In a sense, the world Walid saw had shifted. The dissolution of Palestinian consciousness hadn’t worked, and the attempt to “remake” Palestinians into docile subjects was an abject failure. The new objective was no longer to “remake,” but to exterminate. The process of erasure continued for six months, and Walid emerged as one of its martyrs, dying of systematic and deliberate medical negligence.
The reason that shift occurred is that it became apparent that decades of the attempted domestication of the Palestinian liberation project, while nominally successful on the structural level in the West Bank, had little to show for itself when it came to pacifying the young generation of prisoners in the big prison.

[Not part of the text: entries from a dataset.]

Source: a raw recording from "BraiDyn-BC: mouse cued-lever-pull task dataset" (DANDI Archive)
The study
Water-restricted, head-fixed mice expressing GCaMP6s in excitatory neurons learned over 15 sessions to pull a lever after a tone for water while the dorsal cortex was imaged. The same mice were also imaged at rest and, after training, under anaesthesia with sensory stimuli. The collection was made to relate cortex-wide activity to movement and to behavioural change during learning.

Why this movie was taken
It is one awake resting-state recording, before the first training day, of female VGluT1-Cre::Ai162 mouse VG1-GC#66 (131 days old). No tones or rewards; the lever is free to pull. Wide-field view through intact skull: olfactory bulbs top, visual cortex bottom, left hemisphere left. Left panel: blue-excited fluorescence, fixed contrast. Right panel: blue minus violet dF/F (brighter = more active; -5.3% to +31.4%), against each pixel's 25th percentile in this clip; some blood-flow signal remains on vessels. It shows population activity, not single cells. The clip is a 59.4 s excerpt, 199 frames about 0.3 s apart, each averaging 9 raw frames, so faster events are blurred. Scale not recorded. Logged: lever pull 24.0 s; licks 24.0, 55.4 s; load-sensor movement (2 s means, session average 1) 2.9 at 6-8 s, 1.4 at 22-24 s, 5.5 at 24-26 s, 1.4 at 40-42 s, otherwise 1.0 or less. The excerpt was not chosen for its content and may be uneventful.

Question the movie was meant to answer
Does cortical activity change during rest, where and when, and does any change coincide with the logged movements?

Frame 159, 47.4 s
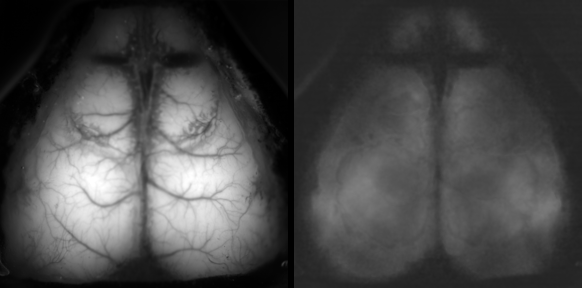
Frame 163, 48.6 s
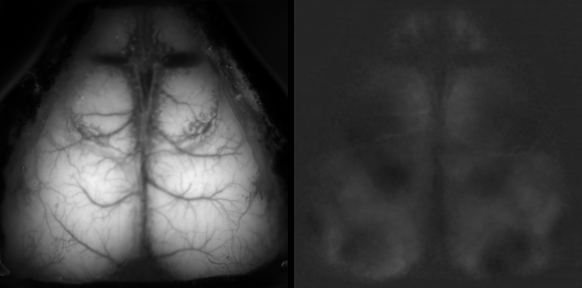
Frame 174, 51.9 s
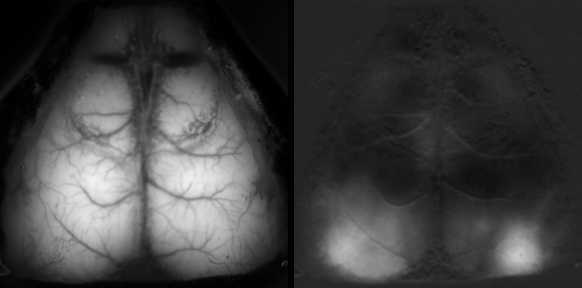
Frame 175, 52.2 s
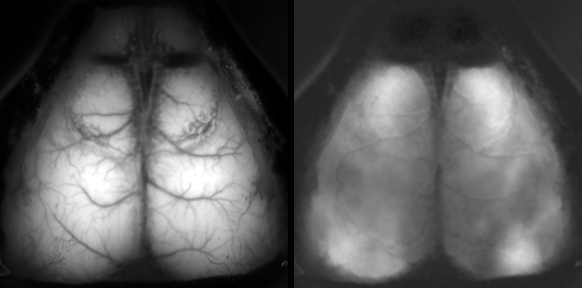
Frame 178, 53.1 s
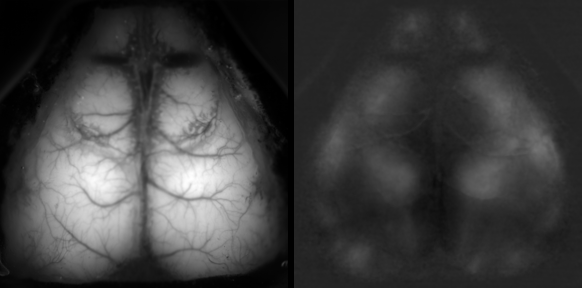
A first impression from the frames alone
Visual cortex alone fires straight out of the deepest cortex-wide trough. Seen and measured in the notes: at 49.2 s nearly all dorsal cortex is at its floor. One frame later visual cortex reaches about 27% (left) and 18% (right), while frontal and central areas stay near or below baseline. Frontal, lateral and central areas join only about a second later (50.4-50.7 s). After the earlier trough at 37.8 s, somatosensory areas recover first and visual cortex stays low, so a silent cortex does not restart from a fixed place. Inference: rebound of visual thalamus or local recurrent circuits after hyperpolarisation could produce this, as could an eye movement or a real visual input that happened to fall in the trough.

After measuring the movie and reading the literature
Visual cortex flares first after a cortex-wide dip
In a resting mouse, both visual cortices lit up within a third of a second of a cortex-wide dip while the frontal cortex stayed dark, but similar flares also occur without a dip, most dips are not followed by one, and what triggers them could not be tested here.

Eye tracking, EEG/EMG and thalamic recording, which a causal claim needs, are not available. What follows establishes an event and a weak association, not a mechanism.

The picture is real. At 49.2 s nearly all dorsal cortex is low. One frame later both visual cortices stand at +25% and +17% and retrosplenial cortex at 5-7%, while frontal, lateral and trunk somatosensory areas are near or below baseline. Those areas rise modestly at 50.4-50.7 s, when visual cortex has fallen. Uncorrected blue shows the same jump. Corner brightness rises too, but only as scattered fluorescence would predict. A 0.2 px whole-field shift follows the brightness pattern (R2 0.88); since the authors registered blue frames rigidly, I infer registration leakage, though a small movement is possible.

Averaging of nine raw frames hides order within 0.3 s but cannot make a visual-only map. 'Deepest trough' is unsettled: most visual and somatosensory pixels are clipped at 49.2 s, whereas unclipped blue is lower at 37.8 s. After that earlier trough somatosensory and lateral cortex return first. Across four awake movies the first area varies: visual in 14 of 39 troughs, lateral 12, frontal 8, somatosensory 2, none 3. The statement that restart has no fixed place holds.

Visual-alone events appear in 4 of 4 awake movies. Starting from a low cortex: 7 of 17 events, in 3 of 4 movies, 2 of 3 resting movies and 1 of 2 other mice (frames). Against matched frames this is more than chance (p about 0.002), but without the discovery event the resting movies give 3 of 7 (p 0.029 matched, 0.07 circular shift), and other mice 2 of 4 (p 0.053, 0.11).

Is visual cortex special? One measurement says perhaps: where the first area rose alone, it was visual in 9 of 10. But visual-alone events are the commonest kind at all times, and their low-start share does not differ from other areas (7/17 vs 2/11, p 0.25; 9/32 vs 10/46, p 0.60). Only 7 of 40 troughs lead to one. A special visual rebound is therefore not supported, nor refuted.

Imaging was in darkness. Saccades are a strong untested candidate, since mouse V1 responds to them without retinal input. Occipital events are known in REM sleep. The nearest opened paper shows variable-focus restarts in anaesthetised rats. What remains new is a small waking example in mice, best tested with the dataset's pupil traces over whole sessions.

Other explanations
(a) Saccade- or blink-related activity falling in the dip: about 0.28, UNTESTED. For: PMC9534749 reports V1 saccade responses after retinal blockade, abolished by pulvinar silencing, and 3.1 saccades/min in head-fixed mice; the event is brief and bilateral with low load. Against: PMC9653484 found eye movements did not correlate with its REM occipital pattern during wakefulness.
(b) Visual-thalamic or local visual rebound from the dip: about 0.1, mechanism UNTESTED. For: of 10 troughs whose first recovering area rose alone, 9 were visual and 1 frontal, which goes against my reading; visual rebound also correlates with trough depth (rho -0.41, n=68). Against: visual-alone events dominate at all times (17 of 28 alone events), two of those 9 came 1.8 s after the trough, the depth measure is partly circular, and the low-start share is not higher for visual cortex.
(c) External light: under 0.03. Darkness stated in the paper, none logged, corner residuals unremarkable. Excitation light reaching the eyes is not excluded.
(d) Motion, haemodynamic or display artefact: under 0.03 for the event; clipping does make the trough look more uniform.
(e) Drowsiness or sleep-like pontine-type waves: about 0.04, UNTESTED without EEG/EMG.

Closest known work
Nearest opened: PMC7835516 (passages): widefield calcium in isoflurane burst-suppressed rats; activity leaves suppression at a variable focus, largely mirrored between hemispheres, modulated by thalamus. Same: no fixed restart place. Differs: rat, deep anaesthesia, spread within about 100 ms. Left as new: only that it can be seen in awake GCaMP mice, with a visual/retrosplenial pattern among the restarts.
PMC9653484 (opened, passages): cortex-wide calcium in sleeping mice; transient occipital plus retrosplenial events in REM sleep, rising after pontine waves. Same: areas, brevity. Differs: REM, retrosplenial emphasis, not tied to a global dip.
PMC9534749 (opened, passages): saccades drive V1 without retinal input, via pulvinar. Same: possible cause. Differs: electrophysiology, no cortex-wide state.
PMC10506534 (opened, passages): saccade-responsive cells across mouse visual areas, including under grey screen. Same: possible cause. Differs: cellular, no dip.
PMC10015011 (abstract only): more local wave events on return to wakefulness.
PMC10328504 (abstract only): evoked 120 ms off period then rebound excitation in awake mice.

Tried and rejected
Violet over-correction: rejected. Saturation: rejected. External flash: not supported; my first wording that corners do not change was wrong and is corrected. Head jolt: not the leading reading, not excluded. Visual-specific rebound: not supported, though 9 of 10 lone first recoveries were visual. First area after 39 troughs in awake movies: visual in 14, lateral 12, frontal 8, somatosensory 2, none 3; a minority in every movie. Trough-depth correlation: not relied on, circular. Anaesthetised movies: uninformative.
Averaging and excerpting: each frame averages 9 raw frames, so order within 0.3 s is hidden and visual onset could follow the true trough by anything below about 0.6 s; averaging cannot create a visual-only map. The 25th-percentile baseline comes from this 59.4 s clip, so absolute trough levels depend on the excerpt; the 25-30 point jump between adjacent frames does not. The display floor clips the trough. Only 1 min of a 10 min session was available, so event rates are provisional.

The same could be said of the little prison, too. Walid’s struggle throughout his decades of imprisonment is a testament to that. While he pointed out that the prison authorities had successfully imposed a voluntary silence on the Palestinian prisoners’ movement during Israel’s earlier wars on Gaza, which he saw as a testament to the extent of Israeli control over prisoners, he never accepted that reality as inevitable. His subsequent actions in the little prison and the actions of his counterparts in the big prison are the greatest evidence that the Iron Wall was not invincible.
He made this clear in his own words when explaining why he wrote Tale of the Oil’s Secret.
“The prison does not confine us with its walls and barbed wire alone,” he said in a smuggled recording. “And my motivation in writing Tale of the Oil’s Secret was not to be creative, but to remain steadfast within my imprisonment.”
He believed that his steadfastness in prison would not have been possible had he not freed himself from its confines. He defied it in more ways than one, from giving life to Milad to speaking to his people who languished in the big prison on the other side — because, as he said, “as much as I desired to be freed from prison, I wanted to free myself from the prison inside me.”